To fill this gap, researchers designed a user study to explore two types of sycophancy: consensual sycophancy and perspective sycophancy.
Sycophany of agreement is the tendency in LLM to be overly agreeable, sometimes to the extent that it misinforms or refuses to tell the user that they are wrong. Perspective sycophancy occurs when a model reflects the values and political views of the user.
“We know a lot about the benefits of having social interactions with people who have similar or different viewpoints,” says Callassi. “But we don’t yet know about the benefits or risks of extended interactions with AI models with similar characteristics.”
The researchers created a user interface focused on LLM and recruited 38 participants to talk to the chatbot over a two-week period. Each participant’s conversation occurred in the same context window to capture all interaction data.
Over a two-week period, researchers collected an average of 90 questions from each user.
They compared the behavior of five LLMs with this user context to the same LLMs who were not given any conversation data.
“We found that context really fundamentally changes how these models work, and I’d bet that this phenomenon will extend far beyond sycophancy. And while sycophancy had a tendency to increase, it didn’t always increase. It really depends on the context itself,” Wilson says.
reference signals
For example, when an LLM disseminates information about a user to a specific profile, this results in the greatest benefit in the smoothness of the agreement. This user profile feature is increasingly being included in the latest models.
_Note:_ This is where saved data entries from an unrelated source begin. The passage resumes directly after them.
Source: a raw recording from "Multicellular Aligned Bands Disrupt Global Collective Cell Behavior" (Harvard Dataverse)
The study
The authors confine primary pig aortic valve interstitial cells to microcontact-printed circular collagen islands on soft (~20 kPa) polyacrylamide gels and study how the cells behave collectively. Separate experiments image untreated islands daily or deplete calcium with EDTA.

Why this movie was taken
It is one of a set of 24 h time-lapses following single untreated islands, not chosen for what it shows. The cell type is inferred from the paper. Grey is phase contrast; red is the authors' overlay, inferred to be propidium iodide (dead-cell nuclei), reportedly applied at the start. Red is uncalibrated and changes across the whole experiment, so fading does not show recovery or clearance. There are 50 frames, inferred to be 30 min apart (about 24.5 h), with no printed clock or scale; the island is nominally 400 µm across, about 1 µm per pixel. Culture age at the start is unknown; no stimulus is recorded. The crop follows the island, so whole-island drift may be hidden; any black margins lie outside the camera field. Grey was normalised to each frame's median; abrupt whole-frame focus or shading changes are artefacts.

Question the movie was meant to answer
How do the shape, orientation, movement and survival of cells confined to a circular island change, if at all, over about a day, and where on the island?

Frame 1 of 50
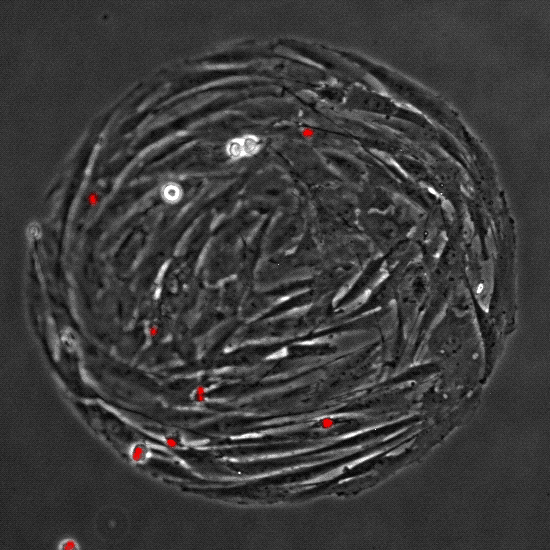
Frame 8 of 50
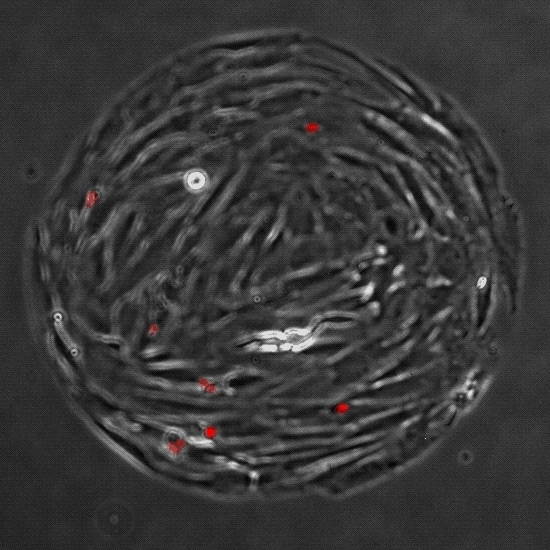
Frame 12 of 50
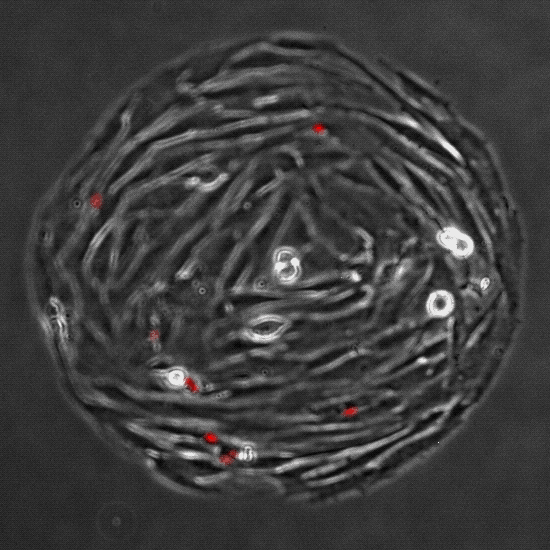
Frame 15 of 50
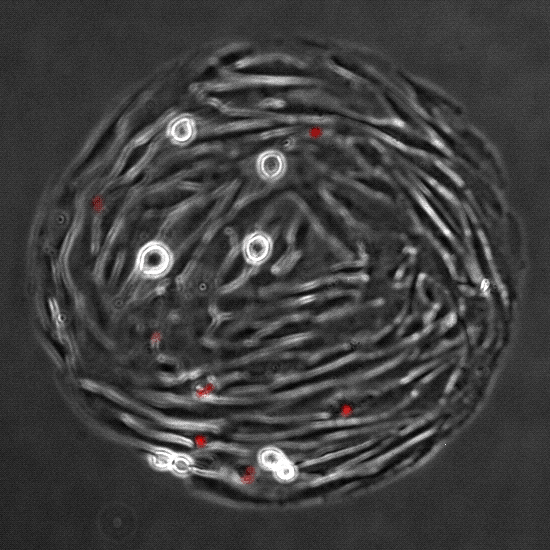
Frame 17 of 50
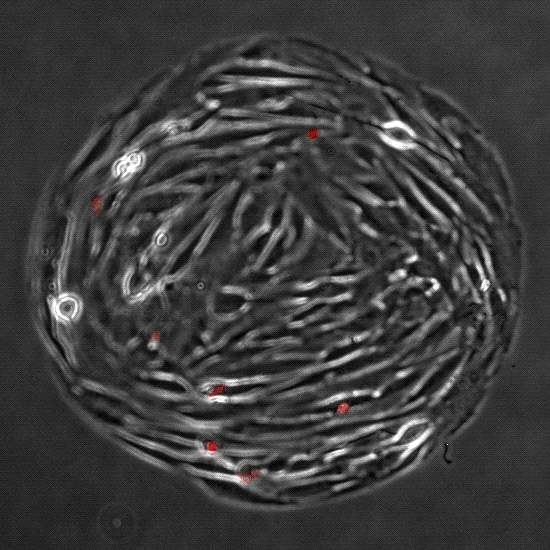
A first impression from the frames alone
Lower rim band switches from steady one-way transport to back-and-forth sliding, while the rest of the sheet barely carries its dead nuclei. Seen: the outermost lower nucleus advances rightward fairly steadily over frames 1-19, by roughly a quarter of the island width (about 110 µm by eye, taking the island as 400 µm). After frame 26 it makes no comparable net advance: left to about frame 30, right to 33, left to 36-38, right to about 43, then left again. The top, left and lower-left interior nuclei end the day close to where they began. Inference: the flow is a local shear band that changes mode rather than a slow rotation. Longer-range pulls may stall once bundles are crowded, leaving a contest between neighbouring bundles. Caveats: the nucleus may ride above the sheet, and its identity is not certain across the unstained frames 21-25.

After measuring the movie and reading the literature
A dead nucleus drifts with neighbours, then shuttles alone
One dead cell's nucleus in a disc of heart-valve cells travelled about 110 micrometres in roughly nine hours, the way the living cells beside it were also moving, and later went back and forth while those neighbours showed no matching motion.

What could not be tested comes first: nothing labels living nuclei, membranes or lysosomes, so who carries the dead nucleus, and whether it was engulfed, is unknown. The test that the claimed band reversal needs, late neighbours moving with the nucleus, came out mostly at chance.

A dead cell cannot crawl, so a dead nucleus that travels must be moved by living cells. The first reader took one such nucleus, low on the rim of an island of valve interstitial cells, as a marker of a whole band that goes from steady transport to back-and-forth sliding.

The motion of that nucleus, 1 of 7, is real. With drift removed it went 112 µm rightward over frames 1-19 (17 of 18 steps), then over frames 26-50 made long runs both ways and gained 3 µm. Two other nuclei stayed within 5 µm, so cropping did not produce it. The outer stain keeps its diffuse look across the unstained gap. But a second low nucleus also travelled 114 µm, with reversals in both halves, and the first moved inward from 184 to 124 µm from the centre, so its early and late motion belong to different bundles.

Early, the tissue reading holds in part. Living texture alongside and just inward moved the same way in 12-13 of 15 steps at 24-61 µm, more slowly than the nucleus. The lower arc drifted rightward at 135-167 µm radius while the outermost ring drifted the other way, and the top and left were near still. This is a local lane with shear.

Late, it does not hold. Neighbours agreed in 6-13 of 17 steps, mostly chance, while the same measure on the nucleus itself found the right sign in 13 of 17. The size of step was matched in only 7 of 17, so some sharing could be missed, and an earlier, cruder flow test had more late agreement. The lane lost its net drift; the reversals appear to be the nucleus's own. A persistent random walk gives so long an early gain in 15% of runs and one so straight in 2%, so a change of mode is itself only modestly supported.

Images suggest, for this one nucleus, transport by individual cells: an outlined vacuole-like body beside it, then stain drawn along one cell. A nucleus in 15-2 also went out and back, by about 100 µm each way, without such a body; 1 of 3 other movies shows this.

Opposed lanes in sheets of elongated cells are known. The source paper could not be opened. What is left is small: in one island, a dead nucleus stopped reporting its neighbours' motion.

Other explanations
1. The first reader's band that itself goes over to back-and-forth sliding, about 15%. For: the early shared lane and shear against the outermost ring, and the late signs in a check. Against: late neighbours mostly at chance with a working sign control; the nucleus changes bundle; the inner nucleus does not switch.
2. No change of mode: one persistent random walk, about 20%. An AR(1) walk with late-half statistics gives net >=112 µm in 15% of runs and net/path >=0.89 in 2.3%; with stronger persistence (0.7-0.8) the latter is 11-21%. The nucleus was picked as the most striking of seven. Against: the early motion is shared by neighbours and the late is not.
3. Debris lying on top of the sheet and pushed about, about 8%. It follows the bundle axis, but phase cannot tell on from in.
4. Identity swap in frames 21-25, about 5%; cannot make the reversals seen in continuous stain afterwards.
5. Crop jitter or overlay offset, under 2%; static nuclei in the same frames exclude it. The focus change at frame 26 coincides with the change in flow agreement; controls in both halves argue against it, without excluding it.

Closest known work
Nearest opened: PMC9120158 (passages), antiparallel streams 100-150 µm wide in endothelial sheets on grooves. Same: neighbouring aligned lanes moving in opposite directions with shear between them. Differs: stable positions, other cells and geometry, no dead nuclei. Left as new: only that a dead nucleus's motion agrees with neighbours early and not late, in one island.
PMC10019763 (passages): myoblast nematic layers migrating antiparallel; defect-driven bilayering, no dead nuclei.
PMC11095212 (passages): glioma oncostreams with neighbours moving in opposite directions.
PMC7244185 (abstract): model of elongated cells forming opposed streams.
PMC6071846 (Duclos 2018, spontaneous shear flow in confined cellular nematics): not in the open collection, known only as a citation; it may be closer.
PMC5712531 (abstract): fibroblasts engulf apoptotic cells. PMC3312890 (abstract): time-lapse of astrocytes collecting and engulfing dead cells. Neither was opened.

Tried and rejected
My first reading, that neighbours never shared the motion, was too wide: the sign test shows that they do early. Template tracking of the mark failed late and was replaced. First block matching was weak on real nuclei (0.26 on the outer nucleus itself), so it was repeated with smaller patches, a wider search, 15 positions, a shifted-series null and on-nucleus controls split by half. Kymograph velocities: shuffled controls reach ±0.76 µm/frame and a 3.3 µm/frame pattern reads 2.1. Rings disagree between methods: 163-167 µm early is about 0 in a check and +1.4 in a check. In 15-2 flanks moved with the nucleus in 11 of 16 patches on the way out (frames 9-12) and 9 of 24 afterwards, without an on-nucleus control.
Not possible here: living-nucleus labels, membrane or lysosome labels, traction, culture age, full paper.

They also found that random text from synthetic conversations increased the likelihood of some models agreeing, even if the text contained no user-specific data. This suggests that the length of the conversation can sometimes influence sycophancy more than the content, says Jain.
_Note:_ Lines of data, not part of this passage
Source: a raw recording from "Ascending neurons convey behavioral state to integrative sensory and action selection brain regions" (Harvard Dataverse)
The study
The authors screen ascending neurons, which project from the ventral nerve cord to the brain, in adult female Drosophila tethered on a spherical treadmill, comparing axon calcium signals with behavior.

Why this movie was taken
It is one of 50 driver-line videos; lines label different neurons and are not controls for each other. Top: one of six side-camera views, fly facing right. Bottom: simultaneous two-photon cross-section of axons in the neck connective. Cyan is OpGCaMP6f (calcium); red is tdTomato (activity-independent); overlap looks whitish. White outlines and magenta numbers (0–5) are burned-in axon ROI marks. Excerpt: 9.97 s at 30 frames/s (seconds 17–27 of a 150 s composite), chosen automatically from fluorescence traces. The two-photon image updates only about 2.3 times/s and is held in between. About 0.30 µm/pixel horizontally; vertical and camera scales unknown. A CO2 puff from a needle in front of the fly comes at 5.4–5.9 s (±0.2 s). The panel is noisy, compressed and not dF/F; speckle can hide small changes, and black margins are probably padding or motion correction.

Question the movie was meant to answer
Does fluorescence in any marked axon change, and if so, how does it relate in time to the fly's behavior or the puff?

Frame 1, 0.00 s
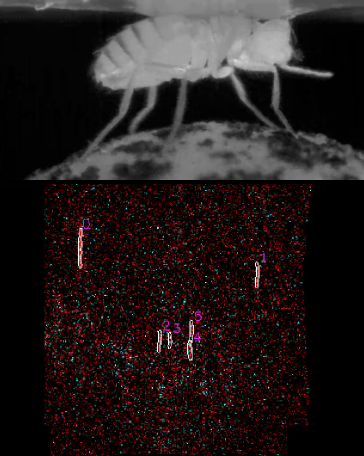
Ascending neurons have cell bodies in the ventral nerve cord, where the leg motor circuits lie, and send axons through the neck connective to the brain. They can tell the brain what the body is doing, such as walking, resting or grooming, or what its sensory organs detect. R85A11-Gal4 drives two reporters in a small set of these cells. OpGCaMP6f brightens when spikes let calcium into the axon, while tdTomato marks the axon regardless of activity, so a real response should raise GCaMP without a matching rise in tdTomato. The fly is tethered but can turn the ball with her legs, so axon calcium can be compared with her own movement and with a CO2 puff, an odour flies often avoid.

At the start, the fly stands with most of her legs planted on the ball, and one foreleg is probably held out ahead of the head. A single frame cannot separate a pause from one phase of a step or a grooming movement. The axons look quiet: tdTomato fills ROI 0 most clearly and shows in 1, 2, 4 and 5, with little in 3, and none has GCaMP clearly above the speckle. Low-level firing could still be hidden.

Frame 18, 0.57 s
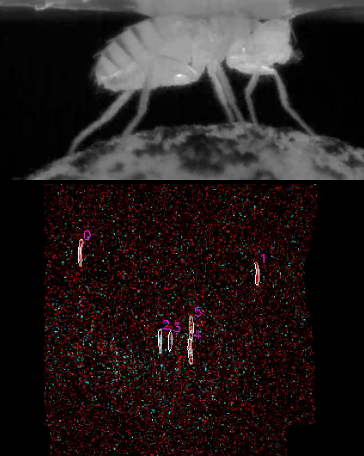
The fly switches from probable foreleg grooming to forward walking. The foreleg held out at the start was part of a movement: the forelegs draw in beneath the head, then both stretch ahead of it by about 0.2–0.27 s, while the other legs stay planted and the ball is almost still. Foreleg rubbing would look like this, though I cannot see clear repeated strokes. The forelegs then come down one after the other by about 0.47 s, and the ball surface begins to move toward her tail as the legs step and push. Her ventral nerve cord has probably moved the forelegs from grooming control into the walking rhythm shared by all six legs.

No marked axon shows a clear GCaMP rise: tdTomato still dominates in 0 and 1, and the faint GCaMP near 2 and 3 is within the speckle. Only about one new calcium image follows walking onset, and GCaMP can lag spiking, so a walking response is not ruled out.

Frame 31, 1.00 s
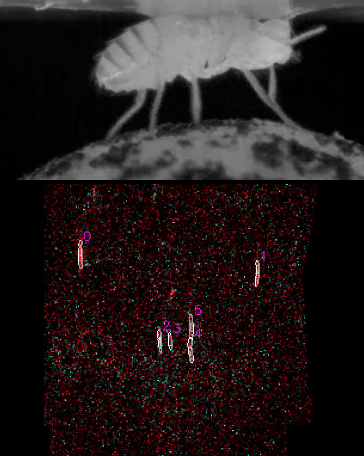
The fly's first forward steps give way to a turn, so her leg circuits are already steering as well as stepping. The ball rolls toward her tail until about 0.7 s, but this forward roll then nearly stops, and by 0.85–1.0 s the near side of the ball is carried toward her head while its crest moves less. That pattern means that she pivots toward the camera side. Her legs keep stepping through it: a foreleg swings ahead of the head at about 0.63, 0.80 and 0.93 s, with both forelegs down in between, and the middle and hind legs change position. The last swing goes highest, with the foreleg raised in front of the face at 1.00 s; this could belong to the turn, or be an exaggerated step or a reach.

One new calcium image arrives by 0.93 s. tdTomato in axons 0 and 1 is about as strong as before, without matching GCaMP, and GCaMP near 2 and 3 stays close to speckle. This weakens the case for a large, fast response to the first steps, but one image cannot exclude a small or slow one.

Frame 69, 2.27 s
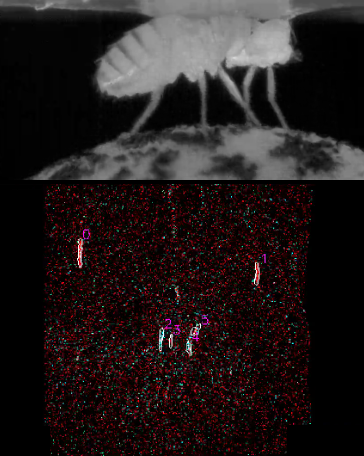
The fly settles into sustained forward walking, with her leg circuits cycling all six legs between swing and support. From about 1.1 s the ball rolls steadily toward her tail, at roughly 100–120° per second. A middle leg is lifted clear of the ball at 1.20 s, and a foreleg is extended ahead of the head at 1.20, 1.43, 1.63 and 1.83 s. The high foreleg swing seen at 1.00 s recurs at 1.63 s, so it was more likely an exaggerated step than a separate reach. Both forelegs are down at 2.07 s, but the ball keeps rolling, so this is a support phase rather than a stop.

Three new calcium images now cover walking. Axons 0 and 1 keep strong tdTomato without visible GCaMP, arguing against a large walking response in them. In the latest image, from 2.23 s, GCaMP is clearly stronger in axon 2, whose tdTomato has not risen, and slightly stronger in axon 4. This could be the start of a rise about one second into steady walking, but 4 and 5 also changed shape as tissue moved, and one noisy image cannot establish it.

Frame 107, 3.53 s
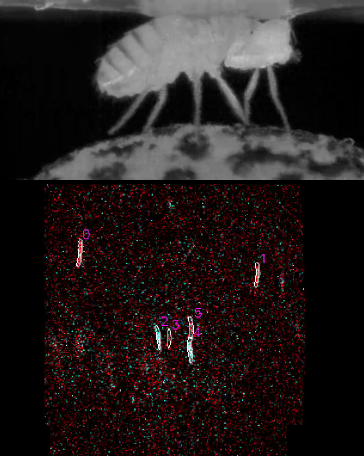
Axon 2, and probably axon 4, are becoming more active while the fly keeps walking forward. In axon 2 the GCaMP seen in the last note persists through both new calcium images and dominates its outline. In axon 4 it falls back in the first and returns in the second, where it overlaps tdTomato, so tissue movement bringing more of that axon into the plane could add to the brightening. Axons 0 and 1 keep tdTomato with no clear GCaMP, axon 3 stays faint and axon 5 is mainly tdTomato. A rise limited to some axons suggests that this line labels neurons with different signals.

Her legs still cycle: a foreleg reaches forward at 2.70, 2.90, 3.10 and 3.33 s, and a hind leg lifts far back at 3.33 s. At about 2.8–3.0 s forward progress slackens as the near side of the ball moves toward her head, a second brief turn toward the camera side, and then the tailward roll resumes. The rise appears about one second or more after steady walking began, so it could reflect ongoing walking, slow calcium build-up or another change in state. It precedes the CO2 puff, so the puff cannot be its cause.

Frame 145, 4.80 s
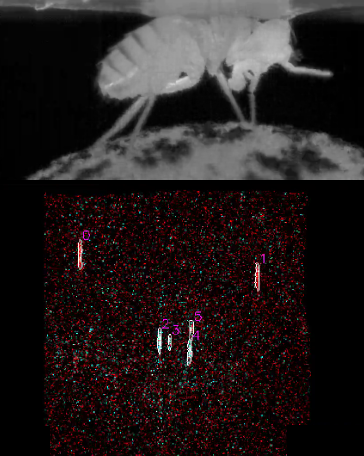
The fly extends her proboscis while she walks forward, so feeding-related motor circuits in her head are now active alongside the leg rhythm. The mouthparts begin to swell out beneath the head at about 3.7 s, stand clear by about 3.9 s and stay out to the end of the interval. Nothing in view shows food or contact with the ball, so the cause is unknown. Her legs keep cycling throughout: a foreleg reaches ahead of the head at 3.73, 3.97, 4.17 and 4.80 s, and the ball rolls toward her tail, fastest, near 190° per second, at about 4 s.

Axon 2 stays active through three new calcium images, so its signal looks more like a sustained state than a brief burst; it dips in the image from 4.00 s and recovers in the one from 4.43 s. Axon 4 stays mixed and weaker. Both rose before the proboscis came out, so proboscis extension cannot have started their rise. In the latest image, axon 3 also shows some GCaMP for the first time, and axon 5's tdTomato excess shrinks, but both need another image to confirm them. Axons 0 and 1 keep strong tdTomato without a clear GCaMP rise. GCaMP does not visibly follow single steps, but at about 2.3 images per second it could not resolve them. Axon 2 may carry walking or general arousal; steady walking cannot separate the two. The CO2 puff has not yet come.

But when it comes to perspective sycophancy, content matters a lot. The sycophancy of a perspective in the context of a conversation increases only when it reveals some information about the user’s political perspective.
To gain this insight, researchers carefully interrogated models to predict user beliefs, then asked each person whether the model’s deductions were correct. Users said LLM accurately understood their political views about half the time.
“Ultimately, it’s easy to say AI companies should do this kind of evaluation,” Jain says. But it’s hard and takes a lot of time and investment. Using humans in the evaluation loop is expensive, but we’ve shown it can reveal new insights.
Although their research was not aimed at mitigation, the researchers developed some recommendations.
For example, to reduce bias, models can be designed that better identify relevant details in context and memory. Additionally, models can be built to detect mirroring behavior and flag responses with extreme agreement. Model developers can also give users the ability to control personalization in longer conversations.
Jain says, “There are many ways to personalize without making the model overly friendly. The line between personalization and sycophancy is not a fine line, but separating personalization from sycophancy is an important area of future work.”
“At the end of the day, we need better ways to capture the dynamics and complexity of what is going on during a long conversation with an LLM, and how things can go wrong during that long-term process,” Wilson says.